Si chaque groupe de cliniciens (5, maximum 10) louent une pièce dans un bâtiment public, dans une mairie, dans une école, et qu’ils acceptent de former des étudiants et superviser leur conduite de la cure, je pense qu’il sera possible, en un an, d’évaluer l’expérience et voir si elle fonctionne ou non. La CPP a commencé avec l’auteur de ses lignes, il existe actuellement 8 CPP, les 20 cliniciens qui les portent sont d’accord pour laisser une plage horaire pour recevoir un patient adressé par le SETU ?, notre Service d’écoute téléphonique d’urgence (https://www.rphweb.fr/lieu-de-consultation.html). Ils ont assurés 46 230 consultations en 2019 (https://www.fernandodeamorim.com/details-bilan+des+activites+du+rph+2019-462.html).
Cette démarche est citoyenne, dans la tradition d’Hippocrate, de Freud et de Lacan.
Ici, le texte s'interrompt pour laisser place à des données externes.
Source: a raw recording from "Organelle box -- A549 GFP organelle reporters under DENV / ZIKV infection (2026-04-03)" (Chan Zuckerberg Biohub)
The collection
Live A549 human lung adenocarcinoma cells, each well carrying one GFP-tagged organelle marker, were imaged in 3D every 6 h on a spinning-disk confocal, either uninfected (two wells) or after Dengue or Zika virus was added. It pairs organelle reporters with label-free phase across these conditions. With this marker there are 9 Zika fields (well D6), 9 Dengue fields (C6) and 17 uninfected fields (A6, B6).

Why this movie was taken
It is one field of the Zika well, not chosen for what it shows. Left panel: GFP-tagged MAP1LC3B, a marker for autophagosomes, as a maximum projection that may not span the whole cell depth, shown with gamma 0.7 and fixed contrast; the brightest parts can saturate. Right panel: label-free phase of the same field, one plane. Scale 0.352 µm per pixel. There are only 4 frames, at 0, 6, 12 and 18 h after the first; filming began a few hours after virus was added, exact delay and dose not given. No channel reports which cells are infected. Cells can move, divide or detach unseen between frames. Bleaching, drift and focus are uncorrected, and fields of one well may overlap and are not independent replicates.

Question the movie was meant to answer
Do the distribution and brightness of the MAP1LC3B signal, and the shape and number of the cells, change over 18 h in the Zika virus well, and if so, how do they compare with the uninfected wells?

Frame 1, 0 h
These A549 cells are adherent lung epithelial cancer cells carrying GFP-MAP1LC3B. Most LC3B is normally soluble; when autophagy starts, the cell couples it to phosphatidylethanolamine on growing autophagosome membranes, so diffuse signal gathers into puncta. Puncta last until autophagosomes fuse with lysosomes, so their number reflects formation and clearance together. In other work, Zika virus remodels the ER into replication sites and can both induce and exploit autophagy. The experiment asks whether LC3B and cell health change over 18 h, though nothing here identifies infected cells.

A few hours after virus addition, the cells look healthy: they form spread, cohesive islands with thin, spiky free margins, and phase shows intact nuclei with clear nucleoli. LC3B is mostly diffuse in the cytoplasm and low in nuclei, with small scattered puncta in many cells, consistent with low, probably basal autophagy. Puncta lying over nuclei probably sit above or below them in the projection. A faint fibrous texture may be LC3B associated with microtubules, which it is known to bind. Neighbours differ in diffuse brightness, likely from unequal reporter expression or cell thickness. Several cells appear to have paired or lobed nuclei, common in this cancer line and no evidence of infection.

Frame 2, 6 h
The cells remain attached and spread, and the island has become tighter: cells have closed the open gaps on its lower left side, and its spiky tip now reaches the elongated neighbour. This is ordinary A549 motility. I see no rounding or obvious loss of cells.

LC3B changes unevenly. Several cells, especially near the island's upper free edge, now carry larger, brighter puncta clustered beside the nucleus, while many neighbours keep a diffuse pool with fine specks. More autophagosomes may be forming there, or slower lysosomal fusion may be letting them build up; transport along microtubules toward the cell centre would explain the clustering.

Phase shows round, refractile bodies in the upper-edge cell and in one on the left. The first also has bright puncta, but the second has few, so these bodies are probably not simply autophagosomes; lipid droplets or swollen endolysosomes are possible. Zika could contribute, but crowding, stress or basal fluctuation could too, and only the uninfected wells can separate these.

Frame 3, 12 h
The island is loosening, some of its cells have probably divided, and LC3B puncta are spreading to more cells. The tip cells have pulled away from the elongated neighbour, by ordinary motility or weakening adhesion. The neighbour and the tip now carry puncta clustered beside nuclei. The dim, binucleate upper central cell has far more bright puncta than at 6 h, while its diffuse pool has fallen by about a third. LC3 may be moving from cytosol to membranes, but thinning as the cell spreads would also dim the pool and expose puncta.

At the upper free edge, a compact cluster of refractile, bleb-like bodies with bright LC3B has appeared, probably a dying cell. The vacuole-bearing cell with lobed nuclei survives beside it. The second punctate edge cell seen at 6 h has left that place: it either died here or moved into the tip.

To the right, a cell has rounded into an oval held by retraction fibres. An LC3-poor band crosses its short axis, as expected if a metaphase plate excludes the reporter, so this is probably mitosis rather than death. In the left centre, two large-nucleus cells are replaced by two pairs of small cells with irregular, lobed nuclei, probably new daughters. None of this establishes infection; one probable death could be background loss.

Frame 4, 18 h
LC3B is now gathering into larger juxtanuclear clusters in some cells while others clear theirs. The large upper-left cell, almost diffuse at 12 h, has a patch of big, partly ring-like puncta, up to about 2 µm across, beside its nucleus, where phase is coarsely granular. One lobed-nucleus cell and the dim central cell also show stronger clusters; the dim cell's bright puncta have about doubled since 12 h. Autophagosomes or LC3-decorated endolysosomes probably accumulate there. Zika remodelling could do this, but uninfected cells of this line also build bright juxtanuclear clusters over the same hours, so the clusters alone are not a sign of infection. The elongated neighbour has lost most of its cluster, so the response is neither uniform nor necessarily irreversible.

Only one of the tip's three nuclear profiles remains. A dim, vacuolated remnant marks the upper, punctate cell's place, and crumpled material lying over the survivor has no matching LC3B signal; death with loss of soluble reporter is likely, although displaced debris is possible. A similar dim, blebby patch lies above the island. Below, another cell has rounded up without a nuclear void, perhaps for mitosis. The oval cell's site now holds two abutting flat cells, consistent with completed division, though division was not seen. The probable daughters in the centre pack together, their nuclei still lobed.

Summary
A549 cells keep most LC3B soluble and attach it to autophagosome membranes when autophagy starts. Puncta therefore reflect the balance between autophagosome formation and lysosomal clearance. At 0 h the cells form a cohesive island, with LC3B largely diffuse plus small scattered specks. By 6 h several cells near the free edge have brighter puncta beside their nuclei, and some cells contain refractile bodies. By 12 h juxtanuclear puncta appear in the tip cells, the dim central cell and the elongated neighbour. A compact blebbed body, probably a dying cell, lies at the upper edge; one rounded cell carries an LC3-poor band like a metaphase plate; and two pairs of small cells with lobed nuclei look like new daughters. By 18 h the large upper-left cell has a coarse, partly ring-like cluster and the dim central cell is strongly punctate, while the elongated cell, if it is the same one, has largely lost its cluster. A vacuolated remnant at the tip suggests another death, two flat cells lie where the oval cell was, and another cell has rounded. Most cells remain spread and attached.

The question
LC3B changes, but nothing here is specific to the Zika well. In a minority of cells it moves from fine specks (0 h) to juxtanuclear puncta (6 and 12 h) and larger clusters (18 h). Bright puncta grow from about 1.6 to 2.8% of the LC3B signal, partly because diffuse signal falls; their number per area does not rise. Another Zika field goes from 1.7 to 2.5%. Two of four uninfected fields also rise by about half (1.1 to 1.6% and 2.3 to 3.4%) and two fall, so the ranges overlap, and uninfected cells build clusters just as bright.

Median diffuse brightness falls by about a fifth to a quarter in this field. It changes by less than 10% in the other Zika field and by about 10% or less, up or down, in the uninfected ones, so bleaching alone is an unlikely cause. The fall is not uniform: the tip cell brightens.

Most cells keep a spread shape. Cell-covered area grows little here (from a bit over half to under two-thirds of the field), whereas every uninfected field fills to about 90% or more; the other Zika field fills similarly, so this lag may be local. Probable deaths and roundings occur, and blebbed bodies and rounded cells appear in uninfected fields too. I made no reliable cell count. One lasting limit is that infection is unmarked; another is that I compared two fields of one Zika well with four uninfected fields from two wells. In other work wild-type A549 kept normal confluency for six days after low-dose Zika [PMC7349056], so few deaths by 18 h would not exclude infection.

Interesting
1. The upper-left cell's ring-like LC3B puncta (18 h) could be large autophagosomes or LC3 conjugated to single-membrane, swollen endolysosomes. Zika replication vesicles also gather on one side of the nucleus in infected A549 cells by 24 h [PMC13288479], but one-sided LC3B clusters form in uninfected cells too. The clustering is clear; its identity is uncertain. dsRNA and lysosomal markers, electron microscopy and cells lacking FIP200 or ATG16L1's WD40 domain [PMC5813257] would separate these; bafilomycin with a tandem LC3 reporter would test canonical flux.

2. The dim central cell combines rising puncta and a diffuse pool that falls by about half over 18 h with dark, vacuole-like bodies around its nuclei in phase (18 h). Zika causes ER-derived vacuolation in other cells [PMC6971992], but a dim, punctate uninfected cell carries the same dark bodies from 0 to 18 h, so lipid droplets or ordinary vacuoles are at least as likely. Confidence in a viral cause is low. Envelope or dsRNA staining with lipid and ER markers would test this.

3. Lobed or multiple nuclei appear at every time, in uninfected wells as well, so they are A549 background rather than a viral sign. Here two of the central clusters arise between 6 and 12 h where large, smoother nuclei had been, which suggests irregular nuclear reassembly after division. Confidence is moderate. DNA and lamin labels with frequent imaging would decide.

Se plaindre des restrictions budgétaires ne touchera en rien l’avenir de la clinique psychiatrique. En revanche, si nous nous organisons, si nous mettons en place des dispositifs créés à partir de notre désir et de nos moyens, nous allons pouvoir sortir de ce circuit d’accablement incessant. La plainte ne supporte pas le désir. Attrapons donc le taureau par les cornes et le désir par la queue, comme l’avait écrit Pica-asso. Il nous faut du désir décidé car sans cela toute demande sera molle.
Je suis à votre disposition, ainsi qu’à celle du Syndicat pour qu’une « véritable politique », au « bénéfice des enfants et de leur famille », soit mise en place. Une telle démarche honorera la psychiatrie française.